Will Tougher Sentencing Really Stop Chicago's Violent Crime Epidemic?
By Stephen Gossett in News on Dec 29, 2016 6:18PM
Getty Images / Photo: Scott Olson
Chicago will soon turn the calendar on a staggeringly violent year, with more than 770 homicides compared to 468 in 2015. As the violence has persisted, CPD Superintendent Eddie Johnson has routinely called for tougher sentencing, claiming that police are making the necessary arrests, but prison terms are too soft.
But a professor of criminology at UIC argues that such a method not only wouldn’t fix the problem, but it could compound it, by exacerbating the root problem: hopelessness among young black men in underserved communities.
John Hagedorn, who’s studied extensively on global homicide patterns and Chicago gang culture, told Chicagoist that “the idea that mass incarceration is a solution to violence never really seems to work.”
“What we know about violence today, it’s spontaneous and situational. It’s not just a few sick people,” Hagedorn said, referring to targeted police approaches. “It’s the product of hopelessness.”
The affected communities must be stabilized and invested in, Hagedorn said. Unlike in New York City, homicide rates in Chicago failed to fall in the ‘90s because here the city “sent police into the projects” whereas New York “embarked on a massive public housing effort,” his studies determined. Gangs were scattered by the destruction of public housing in Chicago; leaders had no control over the newly fragmented gangs; and that volatility has increased over the last two years, he said.
Race is also a key factor: “If gangs were the problem then you’d have as many Latino homicide offenders and victims as you do African American,” he said. He mentioned school closings in predominantly black neighborhoods as a factor that contributes to feelings of hopelessness, which leads young men toward gangs.
The UNODC’s Global Study on Homicides found that murder levels are directly related to lack of development, and large jumps or declines in that rate are the result of gang wars. “With the black homicide of the last two years—a different kind of gang war—both criteria apply directly to Chicago,” he said.
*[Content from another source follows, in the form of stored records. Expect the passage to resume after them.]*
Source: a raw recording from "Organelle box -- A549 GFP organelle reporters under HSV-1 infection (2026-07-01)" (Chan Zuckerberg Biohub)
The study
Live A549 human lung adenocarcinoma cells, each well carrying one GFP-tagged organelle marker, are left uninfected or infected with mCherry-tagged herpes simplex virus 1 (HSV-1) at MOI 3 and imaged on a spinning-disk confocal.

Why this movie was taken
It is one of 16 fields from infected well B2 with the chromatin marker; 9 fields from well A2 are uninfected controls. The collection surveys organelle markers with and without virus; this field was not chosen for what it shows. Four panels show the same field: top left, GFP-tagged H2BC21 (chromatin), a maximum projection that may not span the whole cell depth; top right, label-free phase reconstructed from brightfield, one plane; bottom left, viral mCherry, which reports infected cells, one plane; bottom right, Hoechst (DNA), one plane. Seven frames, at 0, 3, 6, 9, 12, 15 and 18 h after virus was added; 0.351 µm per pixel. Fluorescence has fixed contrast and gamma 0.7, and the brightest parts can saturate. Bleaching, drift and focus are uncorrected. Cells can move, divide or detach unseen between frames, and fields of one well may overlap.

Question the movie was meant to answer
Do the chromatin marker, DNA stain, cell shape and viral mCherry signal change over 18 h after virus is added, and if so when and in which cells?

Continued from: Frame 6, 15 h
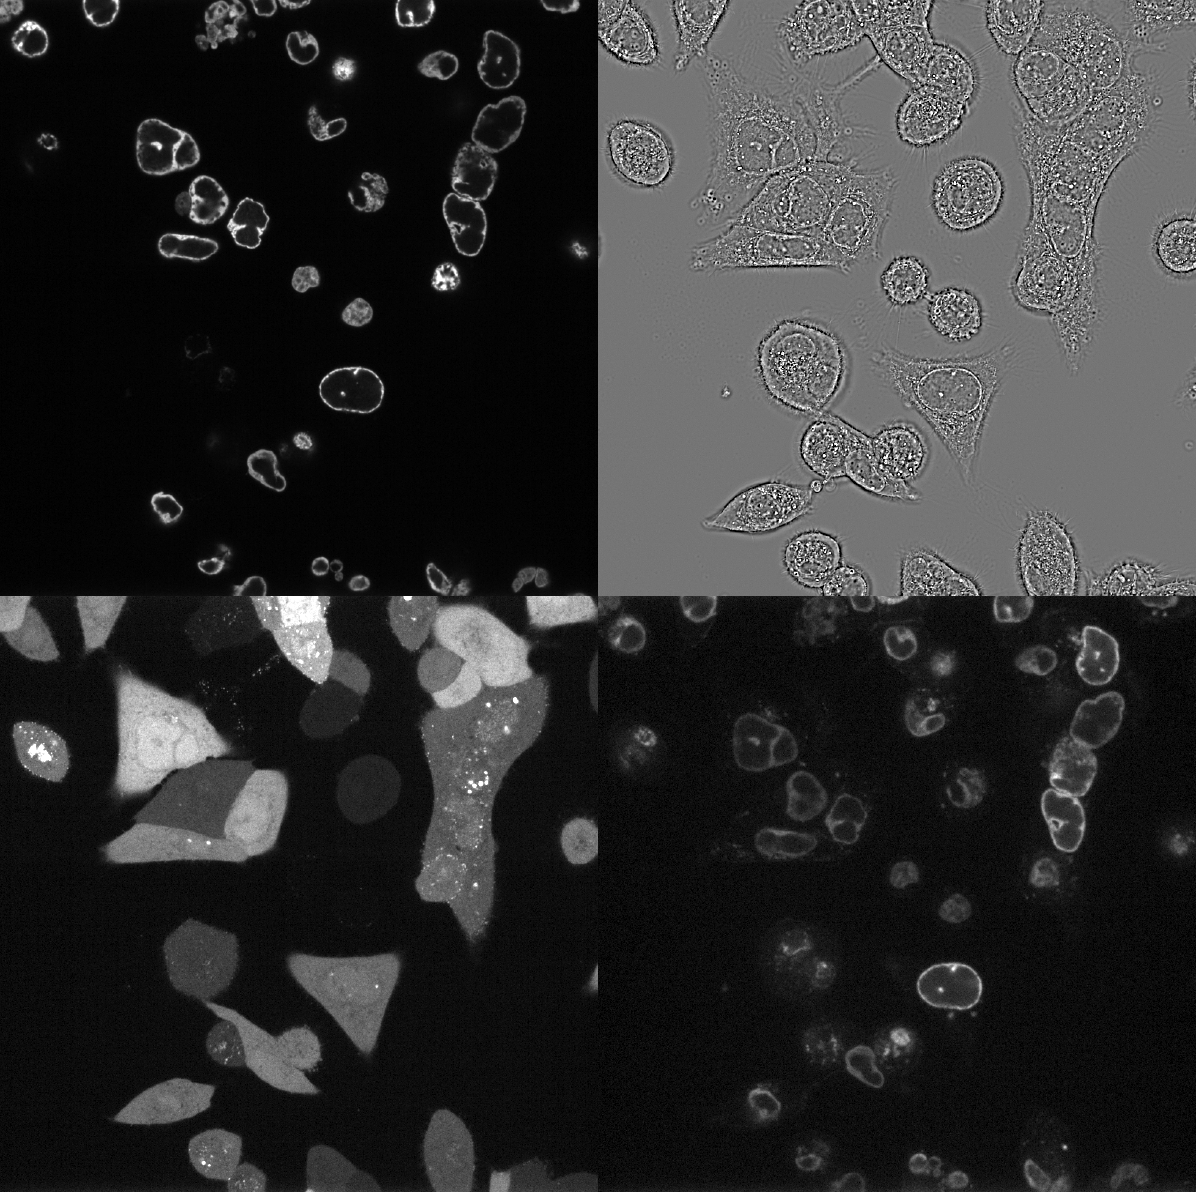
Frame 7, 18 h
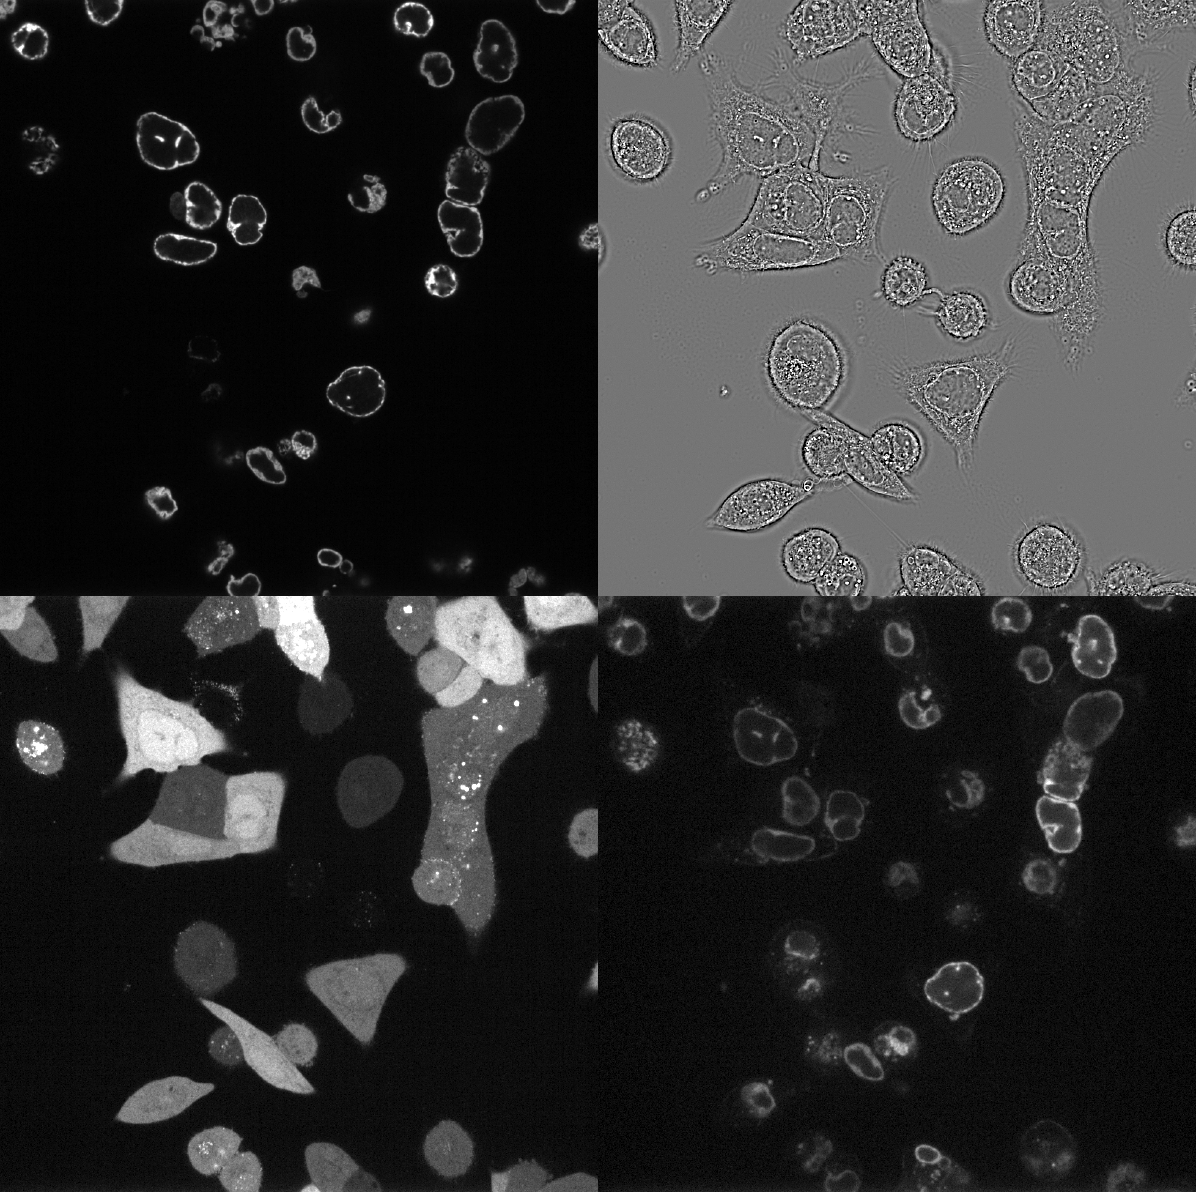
Late infection is now mostly consolidation: chromatin partitions are breaking down inside already remodelled nuclei. In the brightest cell of the cluster, the chromatin wall between two nuclear lobes has gone, leaving one rimmed space with short bars inside, as expected if separate replication compartments merge. Its mCherry is still only about 1.2 times higher over the nucleus than beside it, so reporter has not gathered there strongly. The triangular cell's chromatin rim has become more irregular and beaded.

Fusion is not supported for the spindle cell and its round neighbour: their levels differ again across a clear edge. The puncta-rich body still holds one even level around three nuclei, one of them grainy, so a syncytium remains the likeliest reading there, though the brighter round cell on its lower side stays distinct.

The daughter cells are still linked by a thin bridge and have diffuse mCherry barely above background, but now carry more peripheral specks. Similar specks line the thin footprint left between cells near the cluster, so they are possibly attached virus. The upper daughter's chromatin has become notched, with a small separate piece, perhaps early remodelling or a missegregated fragment. Near the bottom, an elongated infected cell has rounded and its chromatin is dim and patchy, suggesting late cytopathic damage, though focus could contribute.

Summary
In other work, HSV-1 replication compartments coalesce in the nucleus and displace host chromatin to its rim, from about 4 h in Vero cells and later in B cells (PMC6832731). This movie fits that sequence, though no viral marker labels the compartments. At 0 h the A549 cells were mostly spread, with chromatin filling their nuclei and no mCherry. By 3 h one weakly tagged nucleus had a chromatin rim, and some cells were retracting. At 6 h several cells had faint mCherry, many with large chromatin-free spaces, and the sheet had pulled apart. By 9 h about two thirds of nuclei were in mCherry-positive cells, and by 15 h nearly all. From 12 to 18 h the reporter brightened, and many nuclei enlarged into thin chromatin shells. A few cells with little or no mCherry rounded with condensed chromatin; one divided and another appeared to fail. Most infected cells stayed attached at 18 h, so nuclear takeover preceded any widespread lysis here.

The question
Yes for chromatin, viral signal and, at field level, shape. The chromatin marker and Hoechst change together, from filled nuclei (0 h) to holes (6 h) and rims (9 to 18 h), mostly in mCherry-positive cells. mCherry is first clear at 6 h, widespread at 9 h and brighter by 15 to 18 h. Two other fields of this well follow the same timing. In three uninfected fields mCherry never appears and nearly all nuclei stay filled. Their cells stay spread and multiply, covering about 65% of the field at 0 h and 88% at 18 h, while this field falls from about 73% to 55%. Retraction therefore goes with the infected well, though within it mCherry-negative cells round too, so shape is a poor marker for single cells. Hoechst dims in the uninfected fields as well, so dimming is not evidence of infection. Three-hour spacing blurs the order of events, and there is only one well per condition.

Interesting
1. Chromatin remodelling can precede strong reporter signal. The triangular cell had a chromatin rim at 9 h with faint mCherry, and the cluster's dimmest cell opened by 15 h while still dim. Reporter brightness may lag or vary independently of replication. Fairly confident; test with a labelled ICP8 or ICP4 and frames every 15 minutes.

2. In the brightest cluster cell, the chromatin wall between two nuclear lobes was still present at 15 h and gone at 18 h. Merging replication compartments could explain it. Its mCherry was about 1.2 times higher over the nucleus from 12 h on, which thickness alone might give. Moderately confident, since focus could mislead; test with a lamin marker, z-stacks and photobleaching of nuclear mCherry.

3. Cells with little mCherry entered mitosis-like states with mixed outcomes: one divided by 15 h, while one blebbed with two chromatin masses at 9 h and was a single cell with a many-lobed nucleus at 12 h. In other work, viral ICP0 breaks down centromeres and stalls cells in early mitosis, leading to division without chromosome segregation (PMC3447814), and cells infected near mitosis express viral genes poorly (PMC5750403). That could explain both the failure and the low reporter; uninfected cells did divide normally. The daughters' specks at 18 h may be virus from neighbours. Low confidence; test with a centromere marker and faster frames.

Comparing violent crime in Chicago to cities like New York and Los Angeles also misses the point, Hagedorn said. "Chicago reverted to Midwest mean: we're not quite as high as Detroit or St. Louis; and Milwaukee had higher homicide rates last year." Chicago's rate of roughly 25 homicides per 100,000 people falls more or less in line with other cities in the region, he said.
"These places have not figured out how to provide for communities that need it most," he added.